During my internship at Zhejiang University, I worked on building a chatbot that could turn years of scattered website content into something people could ask questions to.

What started as a chatbot project quickly became something else. The real challenge was not generating answers. It was figuring out how to make messy, unreliable data usable in the first place.

The problem

Students were not lacking information. They were struggling to find it.

The university website had built up content over decades. Different departments structured pages differently. Some information was duplicated. Some was outdated. Some links did not lead anywhere anymore.

Even simple questions could take several clicks to answer.

Once I introduced AI into the system, a deeper issue became clear. If the data is inconsistent, the answers will be inconsistent too. The chatbot was only as reliable as what it could retrieve.

My approach

I started treating the problem as a system, not just a chat interface.

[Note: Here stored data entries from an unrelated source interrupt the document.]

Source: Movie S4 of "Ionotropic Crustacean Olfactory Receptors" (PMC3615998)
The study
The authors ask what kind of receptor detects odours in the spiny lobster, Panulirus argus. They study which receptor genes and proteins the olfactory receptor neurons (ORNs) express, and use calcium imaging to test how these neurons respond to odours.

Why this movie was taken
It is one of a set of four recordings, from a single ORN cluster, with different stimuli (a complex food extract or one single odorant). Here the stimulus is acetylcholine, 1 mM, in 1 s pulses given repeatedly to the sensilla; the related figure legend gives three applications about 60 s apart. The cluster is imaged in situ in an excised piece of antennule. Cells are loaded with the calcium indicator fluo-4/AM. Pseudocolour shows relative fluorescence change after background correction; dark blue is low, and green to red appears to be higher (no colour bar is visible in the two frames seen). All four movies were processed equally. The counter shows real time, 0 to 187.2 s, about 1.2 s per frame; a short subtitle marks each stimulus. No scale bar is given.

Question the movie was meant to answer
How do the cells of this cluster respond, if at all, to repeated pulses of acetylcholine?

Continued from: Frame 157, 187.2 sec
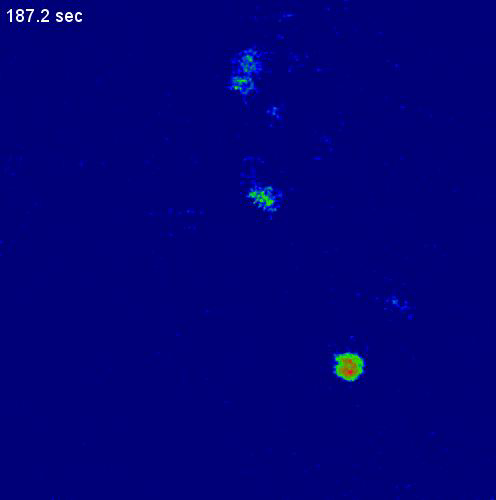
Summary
Each aesthetasc hair is served by a cluster of ORNs. An excitatory odorant depolarises the dendrite in the hair, calcium enters, and fluo-4 reports the rise in the soma. Here most of the cluster stayed silent, and three behaviours stood out. The second ORN was quiet at rest and jumped at 12.0, 72.0 and 132.0 s, exactly 60 s apart. Each time it stayed high for about 10 s, fell to half its peak some 18 to 20 s after onset, and returned to baseline (by 55.2, 114.0 and 165.6 s). The third ORN became active from 48.0 s with no new pulse and cycled every 11 to 12 s, with main lows at 68.4, 79.2, 90.0, 102.0, 112.8, 124.8, 136.8, 148.8 and 160.8 s. From 112.8 s on the troughs grew shallower as its average calcium rose, and it ended with the strongest signal. Two central neurons were active separately: the upper one flickered and then waned, while the lower one climbed slowly in the last minute, as did weak bodies farther above. Firing and calcium clearance are inferred throughout, because only somatic calcium was imaged.

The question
The movie answers this fairly well. One cell, the second ORN, responds to all three acetylcholine pulses, and two very weak patches rise with it each time, close to the noise. The markers come on at 4.8, 70.8 and 124.8 s in all three single-odorant recordings, yet arginine-excited cells also rise at about 12, 72 and 132 s. The markers are therefore only approximate, and the cell's delay to the odorant looks constant. At least ten cells rose with all three arginine pulses, so the silence of most cells here is not failed loading or viability. Aspartate excited other cells but none at the second ORN's approximate place, which argues against a simple flow effect. The third ORN and the upper central neuron did not follow the pulses. No blank pulse is shown, the map may miss weak or inhibitory responses, and the movie cannot identify the receptor.

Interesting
1. The second ORN's calcium outlasts a 1 s pulse by tens of seconds, and each response is slightly weaker and shorter than the last. Long responses also follow the food extract and arginine, so prolonged firing or slow clearance is a general property here rather than special to acetylcholine. The duration is clear; the weakening is small, rests on three trials and could include dye bleaching. Spike recording with calcium imaging and varied pulse intervals would test it.

2. The third ORN looks like a rhythmic burster: an 11 to 12 s period stands above chance in both the earlier and later parts of its activity, and lies within the range known for lobster ORNs (0.015 to 0.9 Hz, PMC3325939). The pulses did not obviously reset it. Its rising floor could mean longer bursts, steadier firing or failing calcium control in excised tissue. I am fairly sure of the rhythm and unsure of the cause. Long unstimulated recordings, spike recording and a viability dye would help.

3. Two very weak patches, one far above the central pair and one on its opposite side, rose after all three onsets of the second ORN, at a fifth of its strength or less. They may be out-of-focus or weakly acetylcholine-sensitive cells. My confidence is moderate for the timing and low for the cause; imaging at other depths, more trials and higher acetylcholine doses would test it.

Turning raw data into something usable.

I scraped large portions of the university website, which meant working through years of accumulated content.

This was not a quick step. It took time just to collect everything, and even more time to clean it.

I had to deal with duplicated entries, inconsistent formatting, broken links, and content that was no longer relevant. Cleaning and restructuring the data became one of the most important parts of the project.

The goal was to create a knowledge base that the model could actually reason over.

Raw website data cleaned and structured into a usable knowledge base

Improving how the system retrieves information.

The hardest part of the project was retrieval.

A lot of university content overlaps. The same type of event happens every year. Policies get updated but older versions still exist. Different departments use similar language for different things.

Because of this, the chatbot often pulled the wrong information unless the user was extremely precise. Even then, it could still fail.

I spent a lot of time refining how information was grouped and how prompts guided the model. I tested different ways of structuring context so the model could better distinguish between similar topics.

This was less about making the model smarter and more about making the system clearer.

Making answers easier to use.

Even when the chatbot retrieved the right information, the response still needed to be usable.

I focused on making answers feel direct and easy to act on. That meant cutting unnecessary detail and keeping responses grounded in what the user actually asked.

The goal was not just correctness. It was helping someone get what they needed without extra effort.

Key challenge

One thing I had to accept was that the system would not always be perfect.

Some topics were too similar. Some queries were too vague. Sometimes the chatbot still returned the wrong answer.

That forced me to shift how I thought about success. Instead of aiming for perfect accuracy, I focused on making the system more consistent and reducing obvious failure cases.

I also paid attention to how the system behaved when it was uncertain, not just when it was correct.

What I built

I built both the data side and the interaction side of the system.

On the backend, I scraped and cleaned large-scale website data and structured it into a usable knowledge base.

On the front end, I designed a chat interface that allowed students to ask questions and receive responses grounded in that data.

I also developed prompt logic to guide how the system responded and to reduce retrieval errors.

Impact

Students could find answers faster without navigating multiple pages.

The system made institutional information easier to access, especially for common questions.

It also showed how AI can be useful in a very practical way, not by adding more information, but by organizing what already exists.

Reflection

This project changed how I think about AI.

The hardest part was not the model. It was the data behind it.

I learned that more data does not always help. Better structure matters more. I also saw how easily AI systems can break when context is unclear.

Designing with AI means designing for uncertainty. You have to think about what happens when the system gets it wrong, not just when it works.